• [THE RECORDS]
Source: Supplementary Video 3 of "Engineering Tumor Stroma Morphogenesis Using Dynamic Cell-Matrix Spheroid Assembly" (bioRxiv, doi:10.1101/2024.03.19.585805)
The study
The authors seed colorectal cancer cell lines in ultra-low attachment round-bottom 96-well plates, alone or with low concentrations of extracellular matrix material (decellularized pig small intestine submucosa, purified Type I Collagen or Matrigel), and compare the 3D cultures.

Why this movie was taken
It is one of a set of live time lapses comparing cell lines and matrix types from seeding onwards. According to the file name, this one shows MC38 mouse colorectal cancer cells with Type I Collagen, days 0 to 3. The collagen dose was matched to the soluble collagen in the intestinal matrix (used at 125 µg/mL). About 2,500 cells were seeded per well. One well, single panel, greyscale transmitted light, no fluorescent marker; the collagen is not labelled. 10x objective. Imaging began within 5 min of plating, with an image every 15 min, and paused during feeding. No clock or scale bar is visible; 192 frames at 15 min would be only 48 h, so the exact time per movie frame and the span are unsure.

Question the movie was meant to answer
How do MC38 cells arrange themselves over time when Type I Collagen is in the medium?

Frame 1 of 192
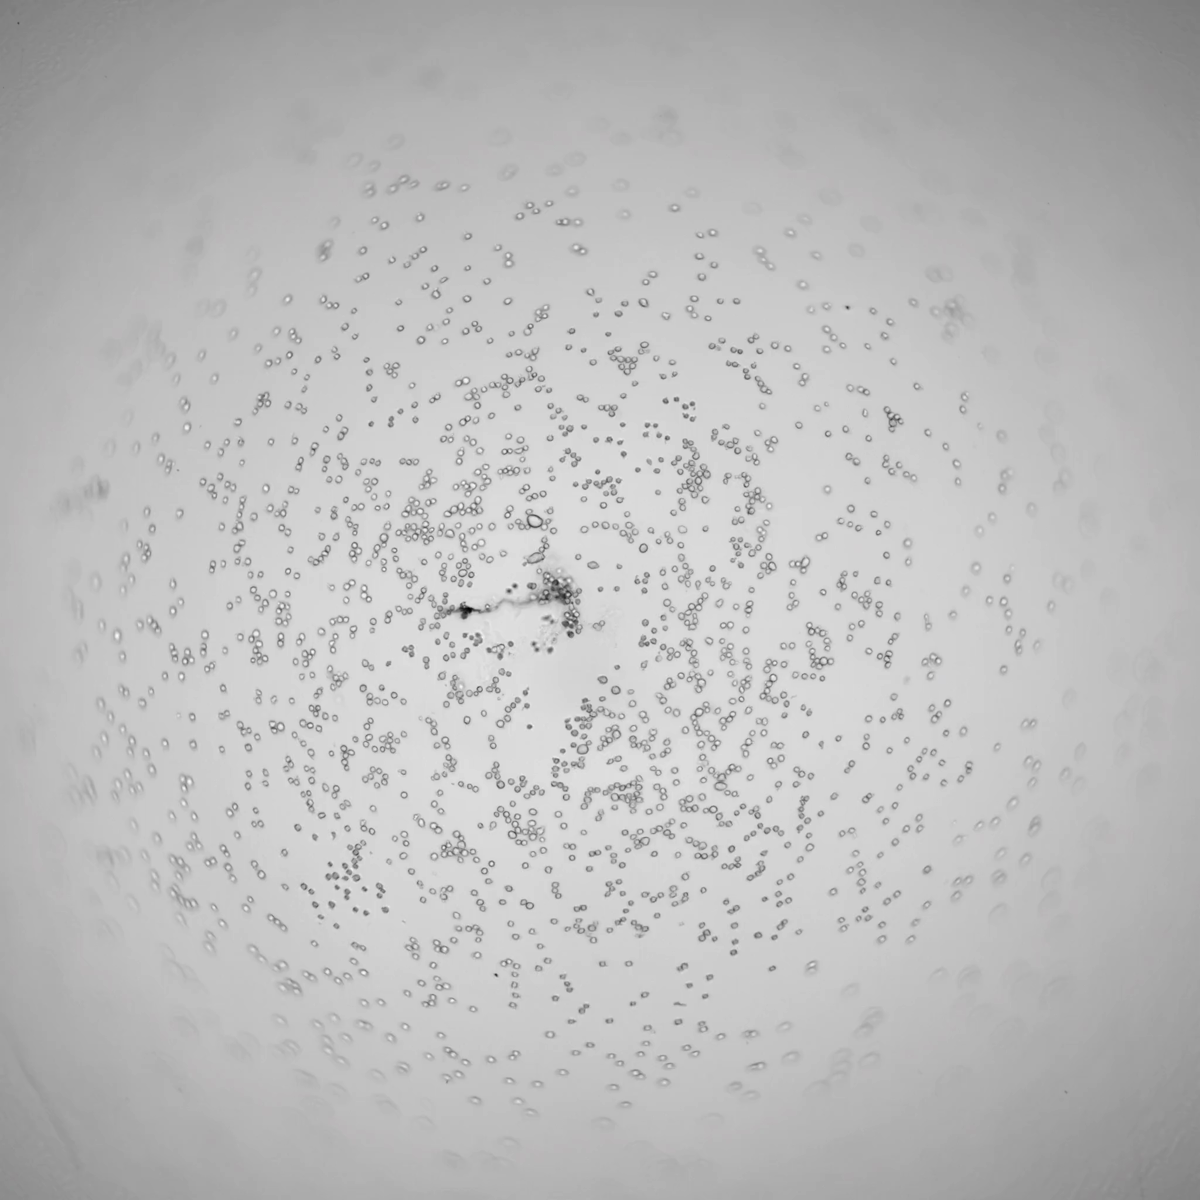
MC38 cells, a mouse colon carcinoma line, have just been seeded as single cells over a surface that gives them almost nothing to grip. The ultra-low attachment coating blocks protein adsorption and integrin anchorage, and the curved floor lets gravity gather cells toward the centre. Under such conditions, carcinoma cells usually find one another through cadherins and then compact by actomyosin tension. Soluble Type I Collagen adds a second route: at neutral pH and 37 °C it assembles into fibrils, which cells can bind through integrins such as α2β1, pull on and use as bridges to distant neighbours. The experiment asks which arrangement results when this matrix is present.

At this moment the cells have not organised themselves and are probably still on their way down. Nearly all are round and separate, with short chains and small groups that probably reflect chance contact, and none is clearly spread. The exception lies near the well centre, where a thin strand joins two dense knots of cells beside a largely cell-free patch. The strand is probably a piece of already-gelled collagen that caught cells during mixing, though a stray fibre or debris is possible since collagen is unlabelled. Within minutes of plating, this clustering more likely reflects trapping than migration or traction.

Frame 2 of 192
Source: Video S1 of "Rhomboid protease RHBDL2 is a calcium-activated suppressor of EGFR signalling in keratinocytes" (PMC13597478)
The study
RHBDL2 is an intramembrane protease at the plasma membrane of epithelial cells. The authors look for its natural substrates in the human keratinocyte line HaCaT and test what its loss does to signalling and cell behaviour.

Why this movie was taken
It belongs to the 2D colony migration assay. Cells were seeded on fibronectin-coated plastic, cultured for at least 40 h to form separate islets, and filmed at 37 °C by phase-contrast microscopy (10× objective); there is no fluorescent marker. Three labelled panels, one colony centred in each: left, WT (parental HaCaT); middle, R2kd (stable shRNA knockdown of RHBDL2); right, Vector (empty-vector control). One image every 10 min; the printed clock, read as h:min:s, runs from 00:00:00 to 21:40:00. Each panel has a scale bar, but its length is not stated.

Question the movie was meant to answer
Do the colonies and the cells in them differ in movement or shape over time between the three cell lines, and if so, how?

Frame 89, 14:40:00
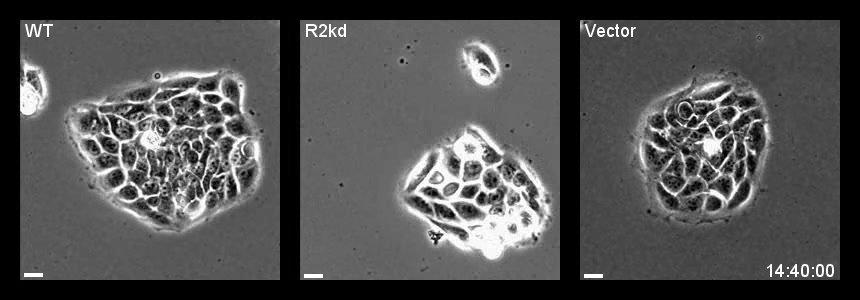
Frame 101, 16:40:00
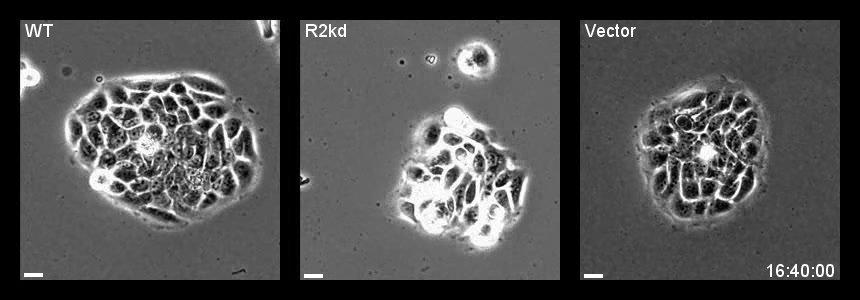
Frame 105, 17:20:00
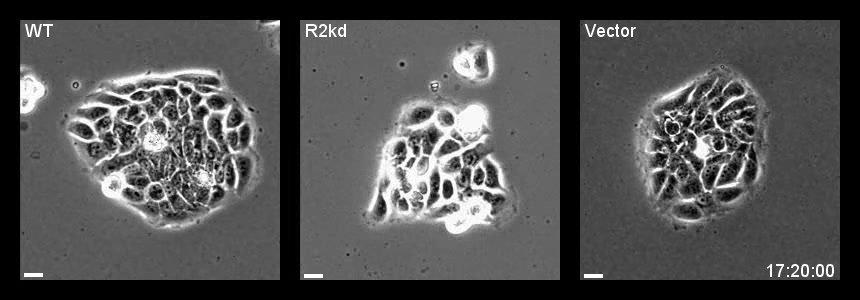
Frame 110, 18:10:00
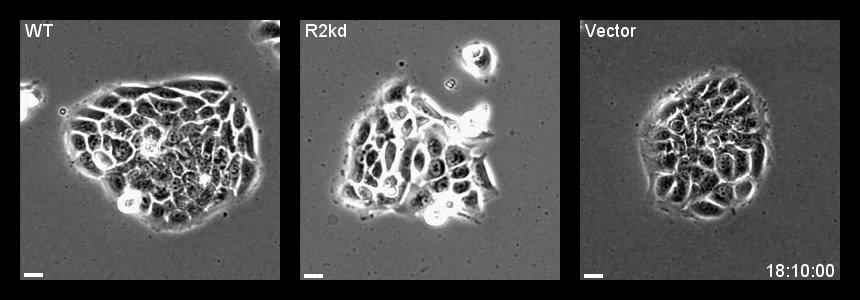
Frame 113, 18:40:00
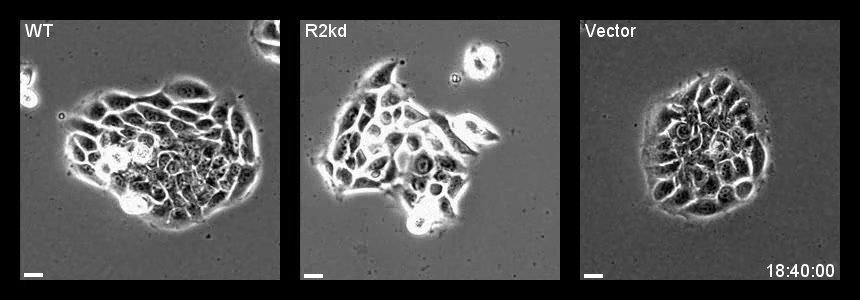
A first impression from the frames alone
Small R2kd fragments stay almost where they were left while the parent islet travels. The pair stranded at 14:40 rounds and respreads repeatedly but stays within a small fraction of an islet width for 7 h. The three-cell island also hardly shifts between 19:30 and 20:30, until cells from the body reach it. Both spread on fibronectin. Inference: knockdown need not make every cell or small group displace more. The travel may be a collective property requiring enough cells to sustain one polarity, while pairs or triplets pull against each other.

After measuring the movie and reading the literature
Stranded knockdown cell pair stirs, barely travels
In one movie, the single pair of skin cells left behind by a wandering RHBDL2-knockdown colony stayed in place for seven hours, although its cells kept changing shape and once swung most of the way round each other, as paired skin cells are known to do.

The test the claim needs, speed against group size in all three lines, cannot be run: the movie holds one severed adherent pair, no usable single knockdown cells and no control pair fully in view. The collective cause is therefore untested.

What is seen is narrower. As the RHBDL2-knockdown islet moves down, two cells at its upper tip are drawn out on a thin bridge and cut off between frames 88 and 89. In 1 of 1 such pair, the centroid ends 5.6 px from its start after seven hours and never strays more than 14.3 px, about a third of its width; displacement does not grow with time. The islet ends 75 px away, and 0 of 89 overlapping seven-hour windows of the islet were as still. A fixed speck moves 1-2 px, so the stage is not responsible. One measure does not separate them: one-hour footprint overlap is 0.80 for both.

The pair is not at rest. Its texture moves at 4.0 px per 10 min, between the knockdown islet (5.8) and the controls (2.2 and 1.4), though some of this is shape change. One cell is usually rounded and bright. Between frames 108 and 117 it passes from left over the top and right to the bottom, about 250-270 degrees, then turns partly back. That is one episode; for much of frames 101-109 there is little rotation. I infer, at about 40%, that the two cells partly circle and partly pull against each other. This is known behaviour: two-cell rotation is a scored property in a study using HaCaT, which also finds more persistence at higher density under EGF (PMC6131553), and breast cancer doublets rotate more strongly.

Several results go against a size rule. The three-cell island is separate for only 30-40 min, and the large islet is sometimes as still over that time. Its tip was already nearly still while joined to the islet, so stranding may select cells that failed to follow. WT and Vector islets are large yet static, so size is not enough. The rounded partner may be unhealthy. For a size rule, the pair's tip advanced about 27 px before severing and then stopped, and the second fragment moved about 30 px after rejoining: one case each.

The source paper tracked cells within colonies, and the text I read does not mention fragments. No figure or supplement could be opened. The result is an ordinary behaviour seen once in a new setting. Filming single cells, pairs and larger groups of all three lines, scoring rotation and translation separately, would decide it.

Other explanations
1. Selection by stranding (about 25%): fragments exist because their cells failed to follow, so they are enriched for anchored or weakly motile cells. For: 1 of 2 fragments (flank island) had a nearly stationary tip while still joined. Against: the other one (the pair) was advancing before severing, and the flank island moved again after rejoining. Untested.
2. Unhealthy or poorly attached partner (about 20%). For: phase-bright rounded cell for most of 7 h. Against: the other cell respreads repeatedly and internal motion continues. No viability marker.
3. A group-size requirement for polarity (about 12% as main cause). For: the pair's tip moved before severing and not after (1 case); the flank island moved on rejoining (1 case). Against: the flank island was still while joined to more than 30 cells; WT and Vector islets are large yet still (so size is not sufficient); rejoined fragments may be pulled. Untested.
4. Stage, splice or mask artefact (under 3%): speck steady to 1-2 px over frames 109-131, outlines checked frame by frame.
Not usable either way: rounded bodies arriving at frames 22-33 and leaving at 80-84 move fast but look loose.

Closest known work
Nearest opened: PMC6131553 (passages). A HaCaT and primary keratinocyte study in which two-cell colony rotation is a scored parameter, previously used to predict keratinocyte stemness, and migration persistence under EGF rises with cell density. Same: pairs rotate, and more neighbours give more persistence. Differs: EGF or serum stimulation, mostly sheets, no RHBDL2 loss, no severed fragments. Left as new: only that one pair severed from a moving R2kd islet behaves this way.
PMC8491951 (passages): MDA-MB-231 doublets almost invariably rotate (example about 7 turns in 900 min, with reversals), and dense cells move more persistently than free single cells. Differs: breast cancer line, far stronger rotation than here.
Tate 2015, J Dermatol Sci, 'Rotation is the primary motion of paired human epidermal keratinocytes': not opened, title seen only as reference 35 of PMC6904747 (passages opened).
PMC5575354 (passages): model in which train persistence depends on cell number and adhesion.
PMC9943890 (passages): T84 colony rotation depends on size and shape; in its simulations very small colonies do not rotate.
PMC10392064 (passages): EGF/EGFR raises oral keratinocyte cell and colony motion; no pair analysis found.

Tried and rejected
1. Stationarity as a stage or mask artefact: rejected.
2. 'Immobile' pair: rejected; local speed is above both controls and the cells change position once.
3. Three-cell island as independent support: rejected; isolated 30-40 min, tip already nearly still before isolation.
4. Sustained rotation over 7 h: not supported; one swing, then partly reversed, and angle markers fail in several frames.
5. Fast rounded bodies at frames 22-33 and 80-84 as counterexamples: rejected, they look loose.
6. Edge-versus-interior comparison: gave no edge points for WT and Vector, so not used.
7. One-hour footprint overlap as a separator: failed, 0.80 for both pair and islet.
Could not be run: speed against group size, single R2kd cells, control pairs, separating rotation from shape change, viability.

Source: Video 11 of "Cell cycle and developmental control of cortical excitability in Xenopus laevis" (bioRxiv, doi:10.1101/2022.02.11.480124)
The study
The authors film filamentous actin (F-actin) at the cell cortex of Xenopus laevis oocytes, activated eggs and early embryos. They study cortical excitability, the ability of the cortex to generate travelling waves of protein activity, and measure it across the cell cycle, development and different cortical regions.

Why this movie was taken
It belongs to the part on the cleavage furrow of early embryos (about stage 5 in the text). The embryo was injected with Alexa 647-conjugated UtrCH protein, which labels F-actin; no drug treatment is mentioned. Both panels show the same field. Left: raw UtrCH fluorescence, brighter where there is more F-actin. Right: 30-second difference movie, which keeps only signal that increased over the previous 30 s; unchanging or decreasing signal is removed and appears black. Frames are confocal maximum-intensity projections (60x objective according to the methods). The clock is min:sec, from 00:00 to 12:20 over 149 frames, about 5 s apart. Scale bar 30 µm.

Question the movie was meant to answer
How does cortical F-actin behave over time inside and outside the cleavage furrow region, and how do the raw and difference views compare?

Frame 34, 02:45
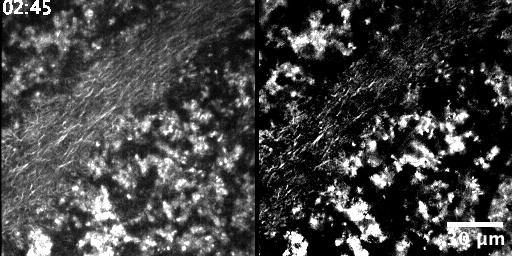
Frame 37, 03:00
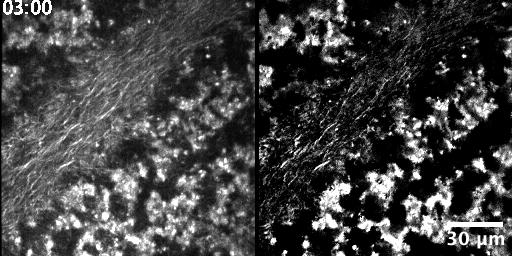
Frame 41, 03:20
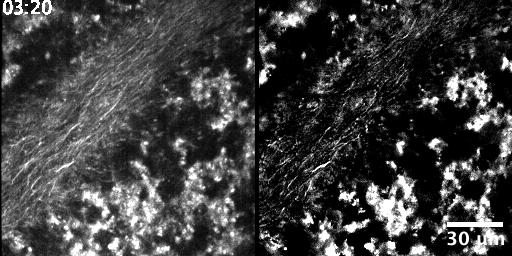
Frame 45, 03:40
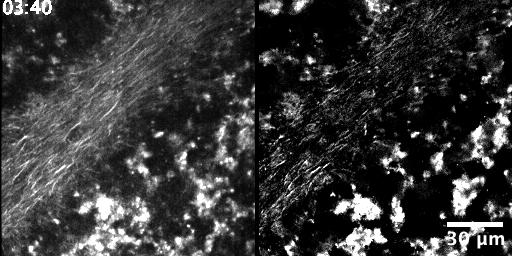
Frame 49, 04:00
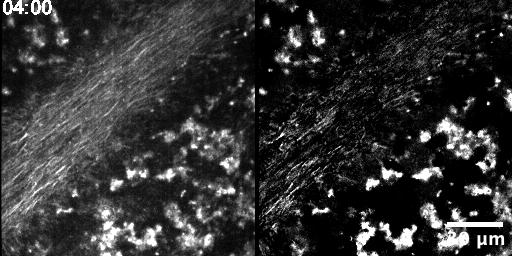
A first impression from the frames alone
The two sides of the furrow band slide past each other along its length. Seen in frames: filaments along the upper margin run toward the upper field edge, while those along the lower margin and its flank run the opposite way. The centre is nearly still. Speeds are about 2-10 µm/min, fastest near frames 56-63, and the sliding starts well before the wedge opens. Opposite motion around a still centre rules out simple drift. The background describes only assembly dynamics. Established: counter-rotating cortical flows parallel to the furrow occur in some C. elegans divisions, and actin-dependent chirality has been described in Xenopus eggs. Inference: the sliding could be an active chiral flow of the cytokinetic cortex, or the two future daughter surfaces being twisted by neighbours or mounting. It also means part of the linear gain in the difference view is movement, not assembly.

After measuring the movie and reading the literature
Frog furrow's two edges slide in opposite directions
In one of three dividing frog embryos measured, actin at the two edges of the forming cleavage furrow slid in opposite directions along the furrow, about 10 µm per minute relative to each other, while the middle moved little; whether this is a built-in handed flow, lopsided pulling or twisting of a flattened embryo is untested.

The tests that would decide the cause could not be run or did not help it: consistent handedness across embryos, loss on myosin or formin inhibition, and comparison without the coverslip. Clear counter-flow is seen in 1 of 3 embryos measured, and the other two tests are partial.

As this frog blastomere divides, aligned actin cables form a band across its surface. The first reader saw the two margins slide in opposite directions, and that is correct. Before the furrow there is no relative motion (0.16 ± 0.36 µm/min). In frames 33-72 the margins slide past each other at 10.2 ± 3.3 µm/min, never below 5.4 in any of ten blocks, while the centre is slow and the lower far cortex is near zero. At matched positions the margins move oppositely at 5 of 5 places in each of three windows between frames 33 and 74. Kymographs show the individual tracks. Movie 12 repeats the profile but is the same embryo. Sliding begins near frame 21, peaks in frames 65-74, and becomes one-way flow after about frame 105.

The motion is shear plus a smaller shortening along the band. It is not a rigid rotation of the whole field, since the lower cortex comes to rest. Some results are less tidy. The upper margin is unsteady, and the upper flank still moves at about 2.5 µm/min at the edge of view, so twisting of the upper daughter remains possible. Late zeros in the lower flank may be partly static background.

In Movie 10, with only one flank visible, there is two-sided shortening and a flank bias of 0.2-3.1 µm/min, if anything the opposite way. In Movie 5 first cleavage shows no clear shear 25-57 µm from the furrow (differences up to 1.3 µm/min), although imposed shear of ±4.7 was recovered; nearer margins are unresolved.

The cause is therefore inference. Unequal or oblique contraction in a gently compressed embryo leads (about 0.45), though uniform sliding along the band does not favour it. Active chiral flow, as in C. elegans AB cells, is about 0.25, and daughter twist about 0.2. Compression is known to induce rotational flow in the C. elegans zygote.

The paper does not report the motion; it calls the cables stable relative to the waves, and its kymographs run across the band. The idea that sliding inflates the difference view was not supported. What is new is one frog example of a known kind of flow. Danilchik 2006 could not be opened.

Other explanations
1. Active chiral counter-flow (about 0.25). For: near-antisymmetric, uniform along the band, begins with ring assembly, relative speed of the order seen in C. elegans AB (v_c -7 µm/min). Against: consistent handedness is the needed test and cannot be run; 0 of 2 other embryos show clear counter-flow and the Movie 10 bias is of opposite sense.
2. Twist of the two daughters by neighbours, mounting or spindle skew (about 0.2). For: compression; upper flank still moves +2.5 at the edge of view. Against: the lower flank falls toward zero by 48-62 µm, and in frames 75-105 at 20-40 µm is near rest while the margin beside it moves at 6-9 µm/min. Caveats: far tracers are actin waves, and zero-shift correlation at lag 25 frames is 0.20 at 20 µm and 0.11 at 40 µm in frames 75-90, so static background or stationary puncta may pull that value toward zero.
3. Artefact, or treadmilling read as motion (about 0.05). Against: pre-furrow zero, opposite signs at the same time, individual tracks lasting minutes. Treadmilling is not formally excluded.
Other causes: about 0.05.

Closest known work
Nearest, PMC7394549 (opened, passages): C. elegans AB-lineage divisions have counter-rotating flows parallel to the furrow with consistent handedness (AB v_c -7.0 µm/min; P0 about 0). Same geometry, similar order of speed. Left as new: one frog furrow with such motion, without handedness, replication or cause.
PMC6803361 (opened, passages): compression induces rotational cortical flow in the C. elegans zygote; rga-3 RNAi appears to give counter-rotating flows on the two sides of the furrow. Same context of flattening; mainly rotation in wild type.
PMC4269833 (opened, passages): active torque drives counter-rotating flow in the C. elegans zygote; cites Danilchik et al. 2006 on Xenopus egg cortex chirality, which I could not open.
PMC9639825 (opened, passages): formin inhibition and Xenopus laterality; no furrow flow in the passages read.
PMC5117871 (search result only): flow aligns furrow actin.
Eight searches gave no Xenopus furrow counter-flow in the titles and openings shown.

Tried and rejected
Drift: lower far cortex and pre-furrow frames stay near 0. Fixed pattern: zero-shift correlation at lag 25 is at most 0.06 in frames 55-74, but 0.20 and 0.11 at 20 and 40 µm in frames 75-90, so late flank zeros are less secure. Pure shortening along the band: present but smaller than the shear.
My own argument that each margin shortens toward a different place: rejected as independent evidence, because sliding is nearly uniform at matched positions.
My earlier statement that the flow is confined to the margins: narrowed, because the upper flank still moves at the edge of view.
Movement inflating the difference view: following the motion over 30 s raised correlation modestly (0.15 to 0.30 at 16 µm below centre) but did not lower the positive difference there (6.3 to 7.9) and changed other strips little, so this test does not support the claim. It uses one shift per strip and would miss uneven motion.
First window placement missed the upper margin, corrected in a check. Code errors in checks were rerun in checks.

• [WHAT NEEDS TO BE DONE] The required answer is each line of the data in which the word "excitability" appears.

• [SOLUTION BELOW]
Source: Video 11 of "Cell cycle and developmental control of cortical excitability in Xenopus laevis" (bioRxiv, doi:10.1101/2022.02.11.480124)
The authors film filamentous actin (F-actin) at the cell cortex of Xenopus laevis oocytes, activated eggs and early embryos. They study cortical excitability, the ability of the cortex to generate travelling waves of protein activity, and measure it across the cell cycle, development and different cortical regions.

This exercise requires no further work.